In the sections below, we discuss these theories and findings to develop a perspective on affective meanings as a genuinely relational complement to denotative understandings of meaning. Affective meanings, we argue, are particularly useful for depicting the situational and relational dynamics of meaning which feed from a combination of (a) the individual and idiosyncratic horizons of affective meaning and experience and (b) the socially shared and institutionalised denotative aspects of meaning. In doing so, we combine two lines of theorising on affect: approaches from cultural studies that put a strong emphasis on the ontological relationality of affect, and affect control theory, which accounts for situational and structured aspects of meaning making and the relational constitution of identities.

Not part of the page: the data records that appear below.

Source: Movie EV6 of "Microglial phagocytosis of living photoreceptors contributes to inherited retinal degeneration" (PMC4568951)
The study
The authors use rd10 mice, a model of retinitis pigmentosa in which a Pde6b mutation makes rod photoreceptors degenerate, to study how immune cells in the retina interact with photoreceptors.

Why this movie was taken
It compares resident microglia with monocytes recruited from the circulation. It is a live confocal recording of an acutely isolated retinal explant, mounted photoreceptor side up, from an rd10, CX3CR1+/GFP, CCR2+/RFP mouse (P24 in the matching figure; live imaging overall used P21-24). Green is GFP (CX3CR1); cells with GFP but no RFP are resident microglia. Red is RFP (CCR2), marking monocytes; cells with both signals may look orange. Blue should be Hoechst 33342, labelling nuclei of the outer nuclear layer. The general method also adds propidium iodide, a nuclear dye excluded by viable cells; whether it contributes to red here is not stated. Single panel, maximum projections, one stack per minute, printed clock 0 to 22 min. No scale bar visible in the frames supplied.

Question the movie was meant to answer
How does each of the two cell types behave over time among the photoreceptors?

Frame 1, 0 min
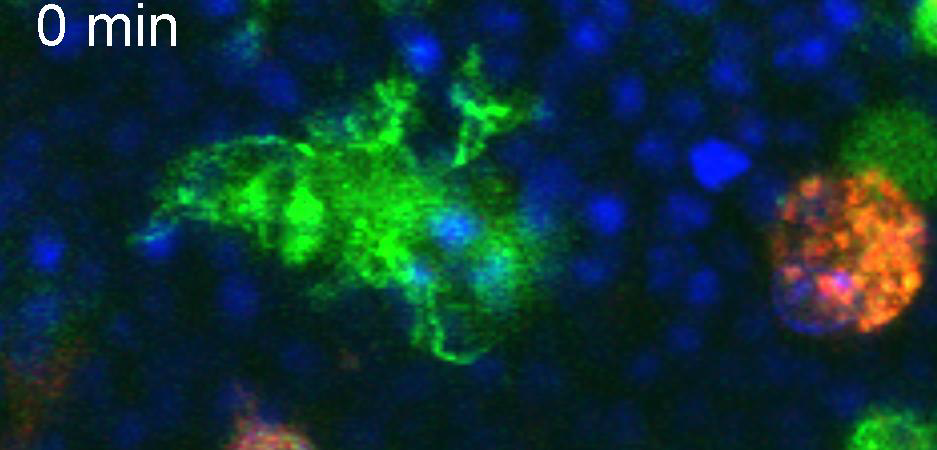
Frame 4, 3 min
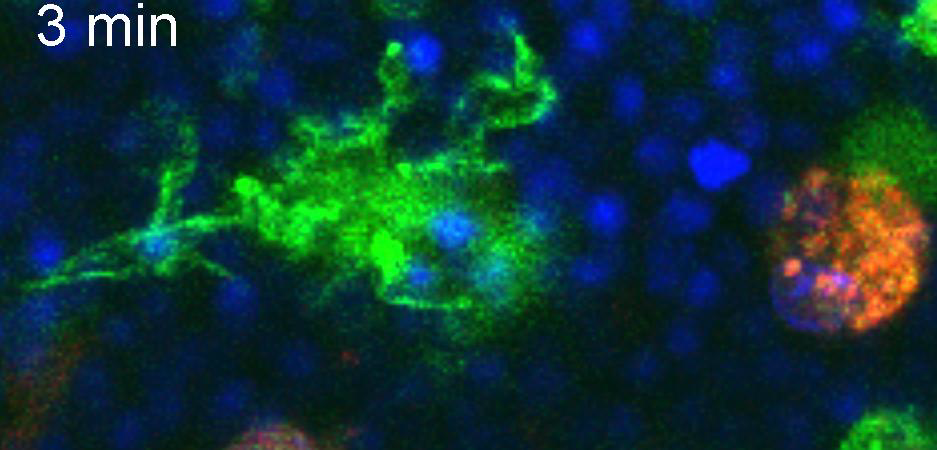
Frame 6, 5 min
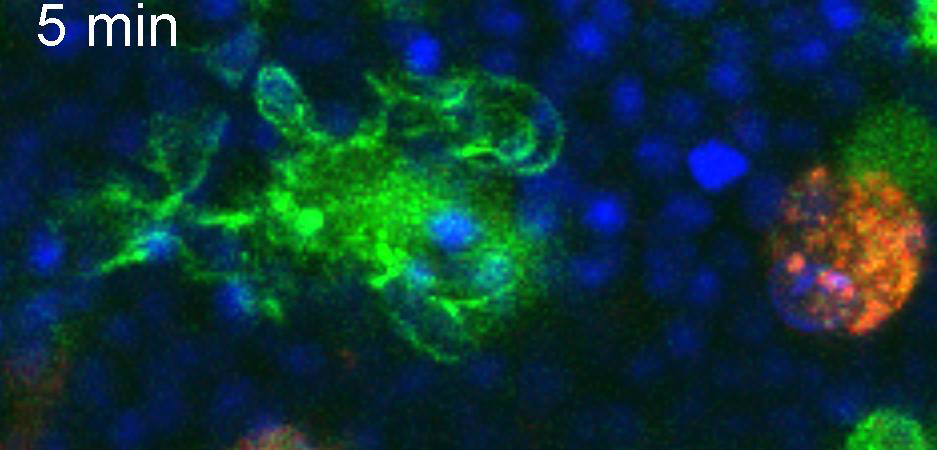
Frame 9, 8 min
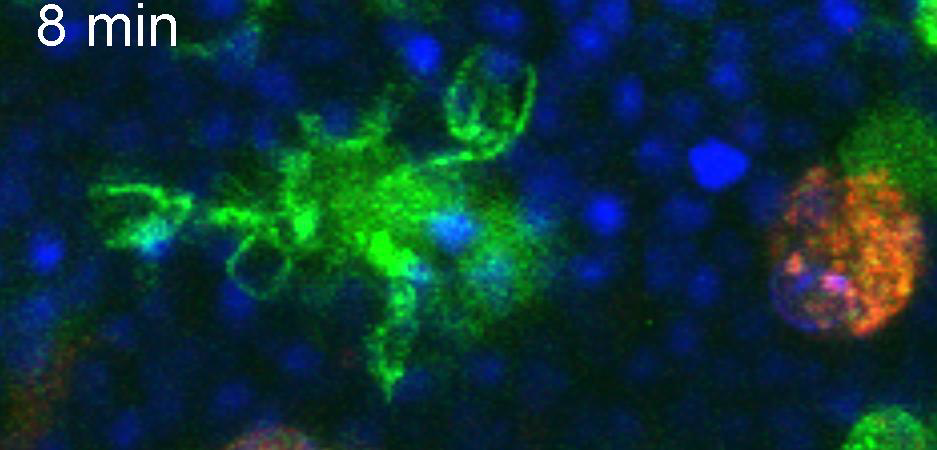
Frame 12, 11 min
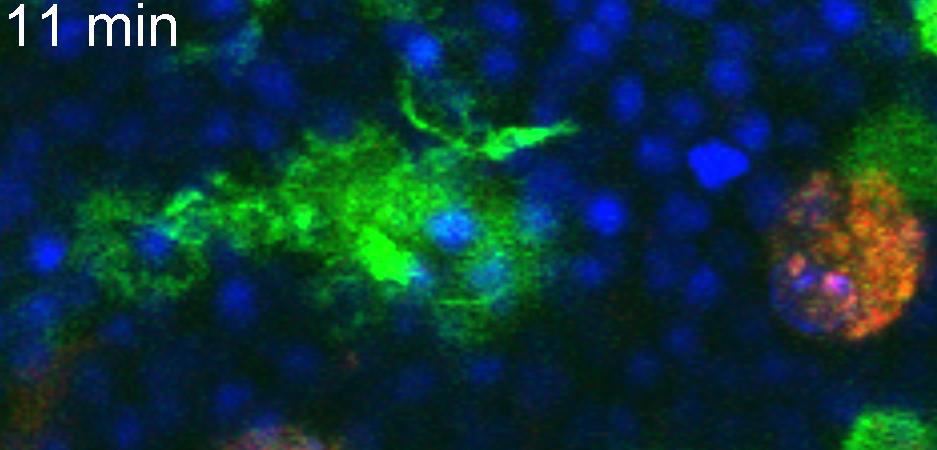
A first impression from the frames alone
GFP-rich masses form where arms retract, and some disperse before new arms appear, suggesting a shared pool of cytoplasm. Seen: bright masses at the root of the arm away from the monocyte at 0 min thin out as that arm extends over the next minutes. The lower-flank process is lost at 9-10 min, and a dense mass swells at its base at 9-13 min, then disperses from 14 min. New lower-flank processes appear at 18-22 min. The arm away from the monocyte collapses at 15-16 min and packs into a compact, spiky knot that lasts to 22 min. The two flanks are thus partly out of phase. Inference: cytoplasm, membrane or actin may be limiting, so one side's withdrawal supplies another, and a knot may be a loaded store rather than an inactive stump. The notes treat each mass locally and do not link them into a cycle. Timing in one cell could be coincidence.

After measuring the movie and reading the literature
Some retracting microglial arms pack into bright clumps
In one scavenging immune cell of a degenerating mouse retina, two retracting arms left bright clumps beside the cell body while other retractions left none, and the recording cannot show that one side's material supplies the other.

What this movie cannot decide comes first. It is a clipped maximum projection of one cell, without membrane or actin labels, so whether one arm's material feeds another is untested.

A microglial cell clearing photoreceptors throws out thin arms and cups, touches nearby nuclei and pulls back. The first reader saw bright green masses where arms withdraw and suggested a limited shared store.

The described sequence is there. The left arm's bright root thins as the arm grows from 0 to 13 minutes. The lower process disappears at 9-10 minutes while a mass at its base brightens, then spreads before new lower arms appear at 18-22 minutes. The left arm collapses at 15-16 minutes into a compact, spiky knot that lasts to the end. Drift, background and a neighbouring green cell are steady, and the knot holds no nucleus.

It is not a rule. Across four flanks I counted nine arm losses, two of them parts of one collapse. The base gained at least half of the arm's loss at its peak in six of nine, but in only four of nine at the end of the event. Chance would give 3.0 and 1.4 (p about 0.04 each). Three losses left nothing clear, including two of about 42 and 41 units. Frame-to-frame coupling is weak. I therefore claim local packing only for the two large masses, at about 60%; that thin sheets fold into a thick lump is inferred.

Left and lower flanks alternate (r = -0.64), and this survives moving the regions and stronger clipping (35-37 of 40 placements). The same test over all four flanks fails as clipping increases, to 0 of 40, and arms alone do not compensate significantly (p = 0.10). From 17 to 22 minutes the left loses 88 units while lower and upper-left gain 61, but that is one episode in one cell. A steady total is also expected from constant GFP.

Of five other movies, one shows a mass forming and dispersing, in a cell leaving the field; another shows a lobe that never disperses.

The paper prints the knot in Fig EV3C without comment and describes 10-15 minute probing cycles. The nearest known work reports club-like microglial endings that form and dissolve; membrane redistribution from retracting to extending sides has been proposed, and other limits on competing branches or fronts are known. What remains new is small: basal clumps after withdrawal in one retinal cell. Unsaturated stacks, membrane and actin markers, and many cells are needed.

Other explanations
1. Shared limiting pool (first reader). For: left v lower r=-0.64, p<0.05 in 35-37 of 40 jittered sets; left -88 with lower and upper-left +61 at 17-22 min; total CV 4.3%; lower mass disperses before new arms. Against: 1 cell, one or two cycles, lower v left picked by the first reader from this movie; four-flank result vanishes with clipping (0 of 40 at clip 100); arms-only p=0.10; steady total also expected for constant cytosolic GFP; lower root stays flat (-0.4) for 17-22 min. As transfer that limits extension: about 10-12%.
2. Depth stacking or focus as main cause: pure stacking would not brighten a maximum projection and neighbours are steady, but movement into a better-sampled or shallower plane cannot be excluded. About 15%.
3. Timing set by independent local probing of photoreceptors (10-15 min cycles in the source), phases coincidental. About 50% for the timing; compatible with packing.
4. Engulfed photoreceptor as knot: no Hoechst nucleus. Under 5%.
5. Light or explant damage to one arm: other arms remain active to 22 min. About 5%.

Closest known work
Nearest: PMC7250868 (passages opened): CX3CR1-GFP microglia in spinal cord slices; club-like endings form and dissolve, origin unknown; control cells match elongation and retraction (surface about 5%), activated ones vary about 15% as cups appear. Left as new here: clumps at arm bases after withdrawal, in one retinal cell, with two flanks out of phase.
PMC13296839 (passages opened): microglia extend toward ATP or amyloid while opposite processes retract; membrane redistribution proposed. Differs: external stimulus, no knot or store.
PMC9674339 (passages opened): zebrafish microglia engulf with one branch at a time, limited by the centrosome. Differs: the limiting factor.
PMC10150694 (passages opened): neutrophil fronts compete mechanically, retracting edges commit to retraction. Differs: cell type and forced channels.
PMC4900667 (abstract only): membrane tension limits secondary fronts in neutrophils.
PMC4568951 (source, opened): same cell; probing cycles reported, knot printed without comment.

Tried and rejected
Drift, duplicates, bleaching, field-wide focus: do not explain the masses. Engulfed nucleus in knot: none. Detrending: r falls to -0.62, -0.56, -0.57 with 2-4 of 22 shifts as extreme, so individual pairs are not convincing. Silhouette v bright area r=-0.23. Arms-only compensation ratio 0.42, p=0.10. Local arm/root variance tests p=0.14 (left) and 0.07 (lower). Direct transfer of lower mass into the knot (r=-0.77): not needed, because the left arm's loss matches the left root's gain. Fixed knot circle: near-balance appears only in the wider root region. 'Every retraction leaves a mass': rejected, 3 of 9 clear failures. Four-flank alternation: rejected as not robust to clipping. Lagged correlations: no direction can be read from 23 autocorrelated points.

Affects as social relationality

The concept of affect has recently been elaborated, especially in cultural studies, as a genuinely relational construct that relates bodies of different kinds to each other (Seigworth and Gregg, 2010; Mühlhoff, 2015). The concept oscillates between strong ontological assumptions (for example, Massumi, 2002) and more phenomenological perspectives (for example, Ahmed, 2004). Compared to understandings of affect in psychology and sociology (for example, Russell and Barrett, 1999; Heise, 2010), this approach is strict in that affect is never only a ‘state’ or ‘characteristic’ of an individual, but can only be understood as genuinely relational.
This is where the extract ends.